Provided information
--------------------

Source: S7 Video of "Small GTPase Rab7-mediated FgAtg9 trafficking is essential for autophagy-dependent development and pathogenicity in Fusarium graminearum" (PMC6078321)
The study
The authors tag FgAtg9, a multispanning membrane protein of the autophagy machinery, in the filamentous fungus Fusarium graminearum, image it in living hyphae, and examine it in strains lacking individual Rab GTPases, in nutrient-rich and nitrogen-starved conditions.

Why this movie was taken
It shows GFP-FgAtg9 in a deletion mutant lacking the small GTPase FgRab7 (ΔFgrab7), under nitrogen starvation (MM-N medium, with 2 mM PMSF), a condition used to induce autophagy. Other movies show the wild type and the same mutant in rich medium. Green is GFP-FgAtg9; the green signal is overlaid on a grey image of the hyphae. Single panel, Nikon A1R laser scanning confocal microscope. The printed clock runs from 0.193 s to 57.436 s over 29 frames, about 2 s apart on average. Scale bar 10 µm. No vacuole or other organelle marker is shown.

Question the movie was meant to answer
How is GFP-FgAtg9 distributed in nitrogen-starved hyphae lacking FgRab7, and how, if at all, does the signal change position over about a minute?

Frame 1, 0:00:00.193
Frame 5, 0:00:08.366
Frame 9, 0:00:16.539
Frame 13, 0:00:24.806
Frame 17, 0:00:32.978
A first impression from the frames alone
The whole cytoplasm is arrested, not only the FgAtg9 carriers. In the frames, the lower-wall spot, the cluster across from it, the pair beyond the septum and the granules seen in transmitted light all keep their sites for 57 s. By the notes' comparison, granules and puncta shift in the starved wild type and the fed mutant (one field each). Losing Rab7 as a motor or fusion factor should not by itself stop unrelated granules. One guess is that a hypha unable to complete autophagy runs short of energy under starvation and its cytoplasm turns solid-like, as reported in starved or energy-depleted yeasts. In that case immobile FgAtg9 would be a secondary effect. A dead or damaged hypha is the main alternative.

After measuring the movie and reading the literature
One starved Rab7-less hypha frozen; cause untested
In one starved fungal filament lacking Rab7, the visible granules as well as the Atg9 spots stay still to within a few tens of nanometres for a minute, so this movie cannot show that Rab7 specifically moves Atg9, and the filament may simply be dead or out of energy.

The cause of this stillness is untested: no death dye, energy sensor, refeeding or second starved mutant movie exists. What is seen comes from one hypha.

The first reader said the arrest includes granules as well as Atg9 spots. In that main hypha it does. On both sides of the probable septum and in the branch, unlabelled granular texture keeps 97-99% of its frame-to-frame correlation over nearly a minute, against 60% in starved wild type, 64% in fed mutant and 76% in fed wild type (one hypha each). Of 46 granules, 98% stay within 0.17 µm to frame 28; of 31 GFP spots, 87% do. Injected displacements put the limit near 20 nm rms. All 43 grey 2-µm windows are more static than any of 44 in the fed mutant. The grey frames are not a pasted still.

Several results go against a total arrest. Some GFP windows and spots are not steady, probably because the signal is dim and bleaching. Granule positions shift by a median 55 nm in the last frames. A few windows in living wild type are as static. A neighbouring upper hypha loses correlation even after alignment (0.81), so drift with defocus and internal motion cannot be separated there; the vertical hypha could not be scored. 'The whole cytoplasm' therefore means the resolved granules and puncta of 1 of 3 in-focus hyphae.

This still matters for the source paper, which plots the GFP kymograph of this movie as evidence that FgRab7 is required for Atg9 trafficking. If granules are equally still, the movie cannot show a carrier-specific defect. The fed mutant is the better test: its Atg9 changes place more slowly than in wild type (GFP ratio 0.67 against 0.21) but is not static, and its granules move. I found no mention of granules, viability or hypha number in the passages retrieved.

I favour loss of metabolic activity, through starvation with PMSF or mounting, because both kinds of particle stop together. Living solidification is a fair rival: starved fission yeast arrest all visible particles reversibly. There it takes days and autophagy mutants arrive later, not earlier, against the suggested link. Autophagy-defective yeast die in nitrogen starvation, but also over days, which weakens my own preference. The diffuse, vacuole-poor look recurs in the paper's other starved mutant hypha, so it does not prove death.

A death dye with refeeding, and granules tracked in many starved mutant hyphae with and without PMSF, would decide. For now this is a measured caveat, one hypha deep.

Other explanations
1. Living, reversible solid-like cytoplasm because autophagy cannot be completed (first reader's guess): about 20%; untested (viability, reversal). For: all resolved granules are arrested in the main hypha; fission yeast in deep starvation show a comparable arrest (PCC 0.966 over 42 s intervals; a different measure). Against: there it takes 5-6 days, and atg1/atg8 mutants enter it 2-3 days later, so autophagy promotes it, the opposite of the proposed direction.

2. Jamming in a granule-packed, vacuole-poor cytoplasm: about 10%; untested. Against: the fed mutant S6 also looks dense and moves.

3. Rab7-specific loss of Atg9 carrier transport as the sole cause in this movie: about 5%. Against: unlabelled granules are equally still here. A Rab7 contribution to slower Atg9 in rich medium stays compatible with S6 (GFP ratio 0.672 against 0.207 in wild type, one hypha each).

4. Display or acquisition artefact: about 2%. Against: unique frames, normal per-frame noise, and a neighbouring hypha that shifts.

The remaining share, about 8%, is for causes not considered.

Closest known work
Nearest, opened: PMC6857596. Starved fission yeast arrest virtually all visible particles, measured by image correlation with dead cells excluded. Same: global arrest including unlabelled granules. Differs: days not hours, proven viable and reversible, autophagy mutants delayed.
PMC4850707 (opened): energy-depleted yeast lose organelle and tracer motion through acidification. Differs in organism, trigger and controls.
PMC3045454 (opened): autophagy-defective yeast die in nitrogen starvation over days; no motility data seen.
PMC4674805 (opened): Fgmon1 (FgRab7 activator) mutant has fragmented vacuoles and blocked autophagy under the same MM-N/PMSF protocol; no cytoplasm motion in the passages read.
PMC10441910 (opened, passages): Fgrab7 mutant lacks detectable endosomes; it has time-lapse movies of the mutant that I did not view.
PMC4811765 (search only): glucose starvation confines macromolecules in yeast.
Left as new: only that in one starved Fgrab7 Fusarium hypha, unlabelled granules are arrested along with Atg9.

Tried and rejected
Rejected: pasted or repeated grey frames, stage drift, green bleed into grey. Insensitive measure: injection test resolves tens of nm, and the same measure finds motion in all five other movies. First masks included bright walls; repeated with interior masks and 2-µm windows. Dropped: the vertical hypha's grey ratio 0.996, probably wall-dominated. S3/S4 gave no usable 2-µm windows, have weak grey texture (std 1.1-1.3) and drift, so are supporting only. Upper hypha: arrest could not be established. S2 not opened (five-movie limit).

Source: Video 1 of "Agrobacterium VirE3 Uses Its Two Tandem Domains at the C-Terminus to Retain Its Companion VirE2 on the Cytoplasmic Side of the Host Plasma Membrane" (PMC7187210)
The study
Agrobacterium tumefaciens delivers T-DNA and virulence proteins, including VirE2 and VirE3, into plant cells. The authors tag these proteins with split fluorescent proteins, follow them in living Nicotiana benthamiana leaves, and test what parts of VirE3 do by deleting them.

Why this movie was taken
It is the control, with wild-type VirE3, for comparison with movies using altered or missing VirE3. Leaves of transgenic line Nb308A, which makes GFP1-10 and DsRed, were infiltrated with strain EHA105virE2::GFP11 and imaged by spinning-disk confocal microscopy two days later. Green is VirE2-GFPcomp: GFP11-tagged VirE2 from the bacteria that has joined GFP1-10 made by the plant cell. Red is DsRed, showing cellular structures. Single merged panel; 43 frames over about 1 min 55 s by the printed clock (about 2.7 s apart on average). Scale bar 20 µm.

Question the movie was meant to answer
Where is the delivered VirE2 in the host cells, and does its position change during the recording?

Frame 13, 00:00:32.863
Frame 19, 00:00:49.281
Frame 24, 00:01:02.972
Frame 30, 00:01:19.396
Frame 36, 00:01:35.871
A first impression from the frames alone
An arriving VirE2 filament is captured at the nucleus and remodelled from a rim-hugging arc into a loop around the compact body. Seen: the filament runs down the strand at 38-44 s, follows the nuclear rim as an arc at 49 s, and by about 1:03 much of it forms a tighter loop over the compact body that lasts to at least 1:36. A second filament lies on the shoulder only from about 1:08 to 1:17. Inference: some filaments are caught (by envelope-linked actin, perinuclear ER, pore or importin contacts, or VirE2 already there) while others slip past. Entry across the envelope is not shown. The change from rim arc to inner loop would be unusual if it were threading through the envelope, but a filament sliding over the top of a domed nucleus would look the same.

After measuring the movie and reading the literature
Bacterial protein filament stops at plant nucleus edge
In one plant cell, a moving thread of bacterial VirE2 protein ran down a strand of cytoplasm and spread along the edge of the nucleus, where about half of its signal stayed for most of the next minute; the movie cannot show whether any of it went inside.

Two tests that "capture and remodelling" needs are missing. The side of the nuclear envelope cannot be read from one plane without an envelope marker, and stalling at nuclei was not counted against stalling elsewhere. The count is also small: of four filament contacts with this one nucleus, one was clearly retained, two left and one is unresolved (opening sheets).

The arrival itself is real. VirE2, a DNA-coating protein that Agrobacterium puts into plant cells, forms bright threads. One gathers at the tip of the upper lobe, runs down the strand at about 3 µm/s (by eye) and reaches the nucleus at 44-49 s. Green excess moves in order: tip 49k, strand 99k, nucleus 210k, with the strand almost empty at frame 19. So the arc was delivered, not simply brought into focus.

--------------------

Task item
Copy out every line of the data that includes "panel".

Your solution
It shows GFP-FgAtg9 in a deletion mutant lacking the small GTPase FgRab7 (ΔFgrab7), under nitrogen starvation (MM-N medium, with 2 mM PMSF), a condition used to induce autophagy. Other movies show the wild type and the same mutant in rich medium. Green is GFP-FgAtg9; the green signal is overlaid on a grey image of the hyphae. Single panel, Nikon A1R laser scanning confocal microscope. The printed clock runs from 0.193 s to 57.436 s over 29 frames, about 2 s apart on average. Scale bar 10 µm. No vacuole or other organelle marker is shown.
It is the control, with wild-type VirE3, for comparison with movies using altered or missing VirE3. Leaves of transgenic line Nb308A, which makes GFP1-10 and DsRed, were infiltrated with strain EHA105virE2::GFP11 and imaged by spinning-disk confocal microscopy two days later. Green is VirE2-GFPcomp: GFP11-tagged VirE2 from the bacteria that has joined GFP1-10 made by the plant cell. Red is DsRed, showing cellular structures. Single merged panel; 43 frames over about 1 min 55 s by the printed clock (about 2.7 s apart on average). Scale bar 20 µm.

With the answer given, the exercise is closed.